さいしょに
今回は畠山重忠(はたけやま しげただ)の父であり畠山氏の祖である畠山重能(しげよし)が大成功を収める大蔵合戦までを調べてみよう。この後、平治の乱で仲の良かった源義朝が敗死すると畠山重能は平家に従って20年に渡り平氏の家人として苦汁をなめていたらしいのですが、その話は次回で…
1.秩父畠山氏
畠山氏は、桓武平氏高望王(たかもちおう)の子・平良文(たいらの よしふみ)の子孫で秩父平氏の一族、武蔵国男衾郡の畠山(・菅谷)を本拠とする在地領主でした。畠山重忠の父・重能のころは後述するように他の東国武士と同様、畠山氏も源氏と仲が良かったようです。

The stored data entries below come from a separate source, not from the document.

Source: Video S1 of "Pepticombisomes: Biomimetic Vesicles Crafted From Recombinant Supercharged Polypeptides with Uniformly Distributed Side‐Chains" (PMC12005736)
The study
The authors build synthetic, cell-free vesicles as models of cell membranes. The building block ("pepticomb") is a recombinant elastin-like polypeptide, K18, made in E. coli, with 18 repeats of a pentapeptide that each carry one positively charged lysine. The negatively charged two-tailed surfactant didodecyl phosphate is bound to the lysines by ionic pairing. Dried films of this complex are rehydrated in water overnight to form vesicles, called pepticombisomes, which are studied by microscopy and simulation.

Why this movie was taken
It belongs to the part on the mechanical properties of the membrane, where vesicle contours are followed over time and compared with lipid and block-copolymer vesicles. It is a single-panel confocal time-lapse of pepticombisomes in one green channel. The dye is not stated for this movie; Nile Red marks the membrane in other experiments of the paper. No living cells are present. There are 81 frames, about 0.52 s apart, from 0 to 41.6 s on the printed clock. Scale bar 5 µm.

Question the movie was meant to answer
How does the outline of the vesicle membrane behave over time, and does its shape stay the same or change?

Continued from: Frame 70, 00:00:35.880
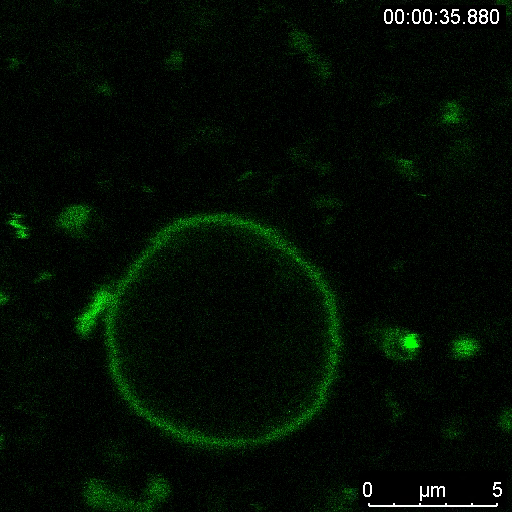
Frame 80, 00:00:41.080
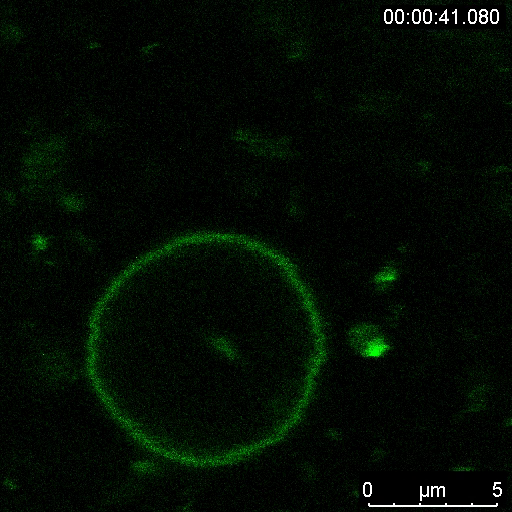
The membrane is still fluctuating near the end of the recording. At 36.92 s one lower flank draws into its sharpest corner of this interval, with a faint body at the tip. By 37.44 s the corner is gone, the body is separate and the section is flattened, so contact may have shaped the bend but left no lasting join. At 37.96 s the vesicle stretches along an oblique axis, and by 38.48 s that has relaxed. The section falls to about 8.1 µm at 40.04 and 40.56 s while the ring dims and broadens, then returns to about 8.7 µm at 41.08 s, which again suggests an off-equator cut rather than shrinkage.

The elongated body touches the wall in every frame from 36.40 to 37.44 s, turning from oblique to lying along it to end-on, and is clear of it at 37.96 s. This favours one turning object, held weakly or lingering by chance.

A small vesicle about 1.3 µm across meets the other flank at 37.96 and 38.48 s and then separates without visible fusion. Its bright patch moves round its rim from frame to frame and at 36.40 s bulges beyond the outline. This fits a dense lump of membrane complex on a vesicle tumbling by Brownian rotation better than a body loose in its lumen.

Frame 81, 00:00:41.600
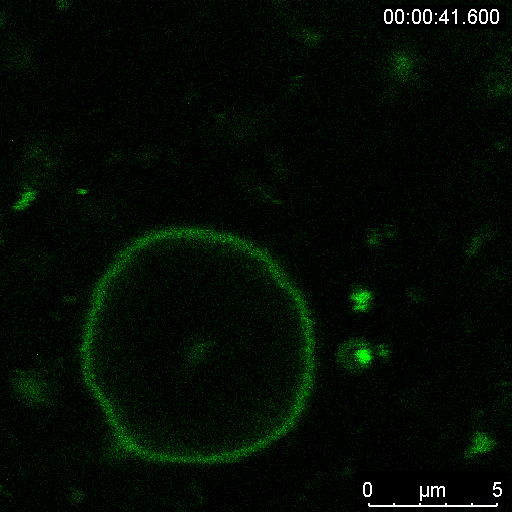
The membrane ends the recording still changing shape. In the last half second the small notch and the blunt point opposite it both relax, while a straight to slightly inward-bent stretch forms on one lower flank, ending in a blunt corner, and the opposite upper flank flattens. The section stays near 8.7 µm both ways. A faint body blurs into the outside of the new corner, so contact may help shape it, but no neighbour touches the flattened upper flank. Over the whole 41 seconds the vesicle stays closed, with no lasting crease, visible fusion or net swelling. Its wall strays from a circle by about 0.1 µm on average, yet the outlines average out to a circle, so it has no preferred distorted shape in this plane. This fits a soft, low-tension membrane undulating thermally, although scan distortion, contacts and slow frames prevent a stiffness estimate by eye.

The nearby small vesicle's bright patch now lies inside its outline rather than at its edge. A lump on the surface of a tumbling vesicle could still look like this when it turns toward or away from the viewer, though a dense body within the lumen is not excluded.

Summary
A pepticombisome is a closed membrane of K18 chains carrying didodecyl phosphate, whose paired alkyl tails probably cluster away from water. With no metabolism or cytoskeleton, the membrane can deform only through thermal energy, flow, contacts or osmotic imbalance. Here it undulates throughout, its wall straying from a circle by about 0.1 µm on average. The vesicle is stretched obliquely at 3.64 s, flattens at 11.96 s, lengthens at 12.48 s, widens at 14.04 s, lengthens again at 28.60 s and flattens at 32.76 s. Notches at 3.12 and 21.32 s disappear within about half a second. From about 22 to 27.5 s broad deformations are weaker while tight bends carry on; broad ones are back by 28.60 s, so any tightening was brief. After the first, probably off-equator slice, the section stays mostly between 8 and 9 µm and ends near 8.7 µm, without net swelling or shrinkage. Trapped bodies move through a fluid lumen, and outer bodies touch the wall without visible fusion. Thermal bending of a low-tension membrane with spare area fits best.

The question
The membrane does not hold one outline: its shape changes between nearly all frames while it stays closed and roughly the same size. The movie answers this part clearly. Outlines half a second apart are no more alike than outlines taken at random, although two halves of one frame agree closely, and together they average to a circle. The membrane therefore forgets its shape faster than the frames are taken, and has no fixed distorted form in this plane. The rapid reversal from 11.96 to 12.48 s is one example; it shows recovery, but the true relaxation time is too short to read here. The cause and softness are answered only partly. Drift during scanning, focus changes and neighbouring bodies distort some bends, and this movie has no lipid or block-copolymer vesicle for comparison. In related synthetic comb vesicles carrying the same surfactant, membranes fluctuated like soft DLPC liposomes, whereas block-copolymer vesicles hardly did (PMC9189634), which is compatible with what is seen here.

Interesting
1. Trapped bodies roam the lumen, sometimes moving 1.5–2 µm within about a second. From 9.36 to 11.96 s one moves about 1 µm per frame, roughly what a 1 µm sphere would do by diffusion in water. This suggests a watery interior rather than a gel of unassembled polypeptide. Yet from 31.72 to 35.36 s one or two bodies stay within about 1.6 µm of the same flank, so some may be slowed by, or stick weakly to, the inner wall. I am fairly confident the lumen is fluid, less so about its viscosity, because bodies leave focus and may be confused. Fast tracking of beads of known size would test it.

2. Outer bodies touch the wall repeatedly (13.00, 35.88, 37.96 s) without visible fusion. Many leave within about a second, but an elongated body stays in touch from 35.88 to 37.44 s while it turns. Residual charge or hydrated peptide at the surface might oppose lasting adhesion and fusion. Brief contact is likely in several cases, but the mechanism is a guess, and overlap in depth could mimic contact. Two-colour vesicles, varied salt and lipid-mixing assays would test it.

3. A small neighbouring vesicle carries a bright patch that moves round its rim from 35.36 s, bulges beyond the outline at 36.40 s and lies inside it at 41.60 s. A membrane lump on a tumbling vesicle fits better than a body loose in the lumen, but I cannot be sure; fast three-dimensional imaging with separate membrane and peptide labels could decide.

ちなみに高望王の子・良持(よしまさ)の子が平将門(たいらの まさかど)で、高望王の子・国香(くにか)の子・貞盛(さだもり・将門の乱で功績をあげた)系統から平清盛(たいらのきよもり)を輩出する伊勢平氏が出ることになります。
2.秩父重綱
11世紀末から12世紀前半、平良文の5代のちの秩父重綱(ちちぶ しげつな)は武蔵国内の武士と連携し、武蔵国衙の有力在庁(武蔵留守居所総検校・武蔵惣追捕使と考えられる)として、武蔵北西部の霊場慈光寺とも連携し、河内源氏に臣従するかたわら、関東の有力国衙在庁の大田氏や千葉氏とも婚姻関係を結び、「秩父」は滝口(天皇の護衛役)の家柄にもなります。いわば、武蔵国衙、中央軍事貴族としての河内源氏、中央政界、武蔵の地域社会にネットワークを持つ有力武士の地位の土台を築きました。
3.大蔵合戦
ところが秩父重綱の死後、秩父平氏家督争いと河内源氏の内紛が絡んで争いが起きます。
- 畠山重能(畠山流)の争いvs秩父重隆(河越流・家督)
- 南関東の勢力圏とする源義平vs信濃・上野から北武蔵に入った源義賢
この2つの争いで双方が手を組んで、
- 畠山重能・源義平・平児玉氏(秩父氏)vs秩父重隆・源義賢
ついに源義平が源義賢・秩父重隆を殺害して1155年に大蔵合戦(おおくらかっせん)が起きます。結局この合戦は畠山重能側が勝利しました。
4.畠山重能が大蔵合戦で得たもの
畠山重能が大蔵合戦で得たものは大きかったです。
(1)秩父平氏嫡流の族長(平姓秩父氏の家督)を継承
- 武蔵国最有力在庁(推定)
- 秩父平氏嫡流(平姓秩父氏)の本拠地・大蔵地域の確保
(2)摂関家領武蔵国稲毛荘の成立(1156年前後)に関与
- →「畠山庄司重能」という通称
- しかし「畠山荘」という荘園の存在を示す資料の不在
「男衾郡畠山郷」であった可能性も
畠山重能の子・重忠の弟に「下口(渋口)六郎宗」→渋口郷は稲毛荘内の地名
しかし「畠山荘」という荘園の存在を示す資料の不在で所説あります
- 「男衾郡畠山郷」であった可能性も
- 畠山重能の子・重忠の弟に「下口(渋口)六郎宗」
→渋口郷は稲毛荘内の地名
5.大蔵合戦後の畠山重能は
- 摂関家・武蔵国司藤原信頼(ふじわらの のぶより)・源義朝(みなもとの よしとも)父子と連携した荘園形成
- 1155から1156年ころの畠山重能は、河内源氏と結びついた武蔵国最有力の武士
家系図を書こうとしたがなかな大変で作成次第アップしますね。m(__)m。